說實話,自己在這個世界宣傳《共產主義》不過是為了惡心門閥世家罷了,他根本就沒指望能惹出多大風浪。
就像是你去清朝,說什么人人平等,看百姓不把你當成傻子才怪。
根深蒂固于靈魂深處的印記,不是某個人能改變的。
因為他從小生活的環境、他從小的生活經歷不斷在告訴他,不斷在對他灌輸,這就是正確的!
就像是一只虎和狗生活在一起,到最后以為自己是一只狗一樣。
但,畢竟還是有能覺醒之人的!
“社會教三年來遭受門閥世家大肆屠殺迫害,不知多少人家破人亡,但星星之火可以燎原,所有的社會教成員皆已經隱匿身份,藏匿于滾滾紅塵之中,不斷暗中做著自己的努力。社會教已經在這方世界扎了根,只要天下底層百姓不滅亡,社會教就永遠都存在!”王傳書道了句。
說的輕描淡寫,但虞七卻嗅到了血腥味。
“前日有個社會教的人,自稱是社會教傳教士,欲要與我稷下學宮合作。先生何以教我?”王傳書看向虞七。
“溫水煮青蛙”虞七看向王傳書。
“稷下學宮可以不禁制社會教的思想,但也絕不主動宣傳,接不接受全憑門下弟子洗好”虞七淡淡的道了句。

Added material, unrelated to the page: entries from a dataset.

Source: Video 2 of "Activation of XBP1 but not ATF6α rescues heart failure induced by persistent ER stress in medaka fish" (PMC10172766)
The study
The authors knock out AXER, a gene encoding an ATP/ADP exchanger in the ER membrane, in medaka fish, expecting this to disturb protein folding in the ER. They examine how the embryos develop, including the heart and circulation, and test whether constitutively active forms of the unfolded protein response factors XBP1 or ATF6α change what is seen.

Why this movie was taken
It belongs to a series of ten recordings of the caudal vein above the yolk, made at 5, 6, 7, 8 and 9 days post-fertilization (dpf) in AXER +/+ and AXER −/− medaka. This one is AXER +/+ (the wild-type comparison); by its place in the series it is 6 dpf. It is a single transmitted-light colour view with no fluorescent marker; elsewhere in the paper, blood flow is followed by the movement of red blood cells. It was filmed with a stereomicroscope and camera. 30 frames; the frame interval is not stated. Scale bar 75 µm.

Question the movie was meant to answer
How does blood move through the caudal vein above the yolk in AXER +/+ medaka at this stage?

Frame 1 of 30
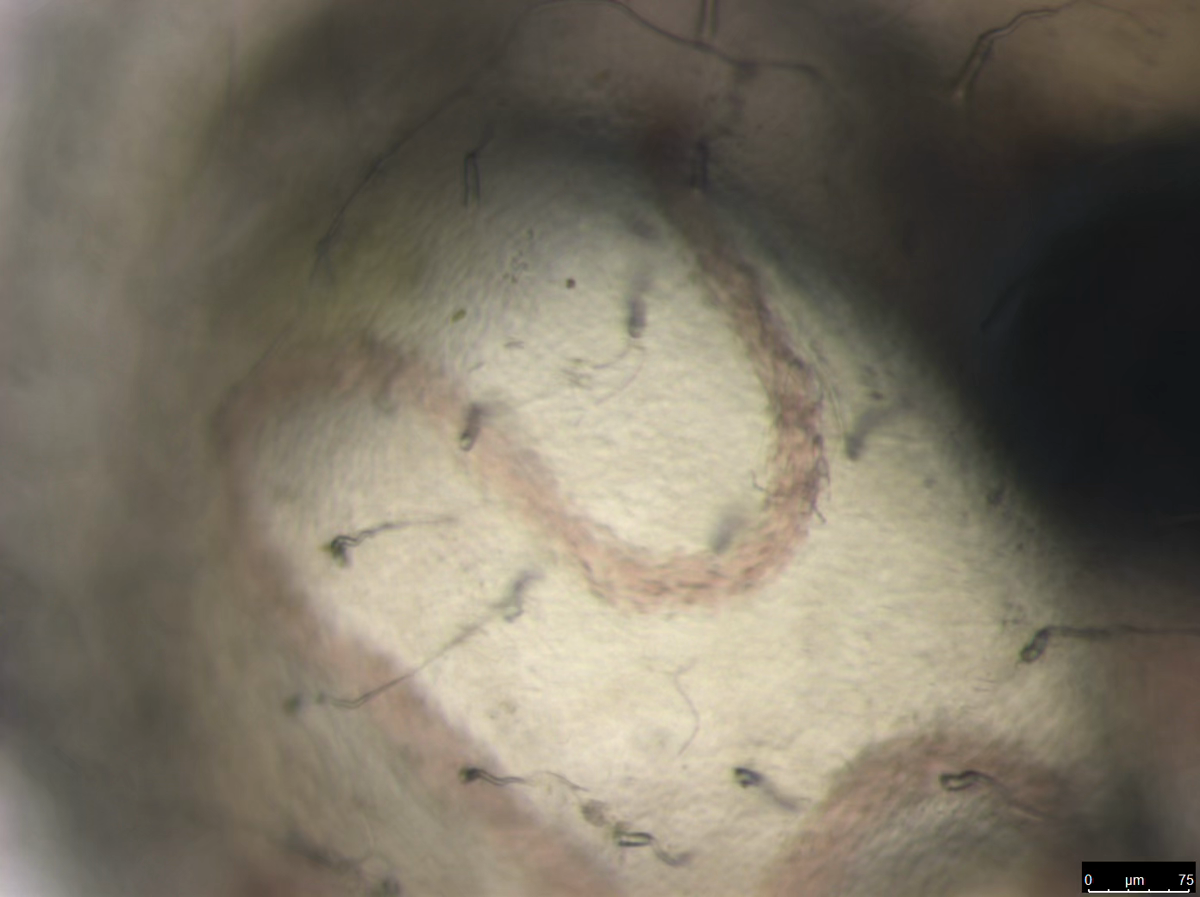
In this living medaka embryo, a blood-filled vein winds across the yolk, returning blood toward the heart. An endothelial tube encloses red blood cells, whose haemoglobin supplies the reddish contrast without any label. In medaka generally, the beating heart drives this circuit, and veins spread over the yolk also help the embryo take up nutrients and exchange gas before gills take over. The hooked, threadlike structures are most likely villi and filaments on the egg's chorion, lying above the circulation rather than within it; the large dark body beside the vein is probably the pigmented eye.

AXER carries ATP into the ER, where chaperones such as BiP need it to fold proteins. This wild-type embryo keeps that exchanger, so it sets the normal pattern of flow against which the knockout is judged.

At this moment the vein is open and well filled: red cells occupy the curved segment from wall to wall, with no gap or obvious clump, and where focus is sharpest they form short streaks running along the vessel's axis. Such alignment fits cells carried in a stream, but one frame cannot establish movement, direction or speed. Broader reddish bands at the yolk margins, less sharply focused, show that neighbouring stretches of vessel also hold blood.

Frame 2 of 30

“可是,社會教為門閥世家鎮壓,稷下學宮若是接納社會教,便是等同于與天下世家為敵”王傳書面色猶豫。
聽聞此言,虞七笑了:“儒門變革,從來都不是一帆風順的。你是在門閥世家身上飲血,敵對是早晚的事情。關鍵是看事情如何控制,是懷柔還是直接你死我活分高下生死。”
王傳書低垂眉眼,若有所思,半響不語。
“我走了,門閥世家的事情,你不必擔憂。只要稷下學宮的路子沒有走錯,我就永遠站在稷下學宮這邊。我也不瞞你,我如今已經修成長生不老之軀,只要我活著,終歸是能熬死這群混賬,改變這朗朗乾坤!”虞七拍了拍王傳書肩膀。
“千秋不老之軀?”王傳書聞言一愣,面色里滿是愕然。
“瞎說的吧?騙人的?圣人才壽五百,唯有人神才能千秋不死!”王傳書有些懷疑自己的耳朵:“我莫不是聽錯了?我肯定聽錯了是吧。”
撓了撓腦袋,王傳書面色疑惑的走回了書院內。
ps:第七更。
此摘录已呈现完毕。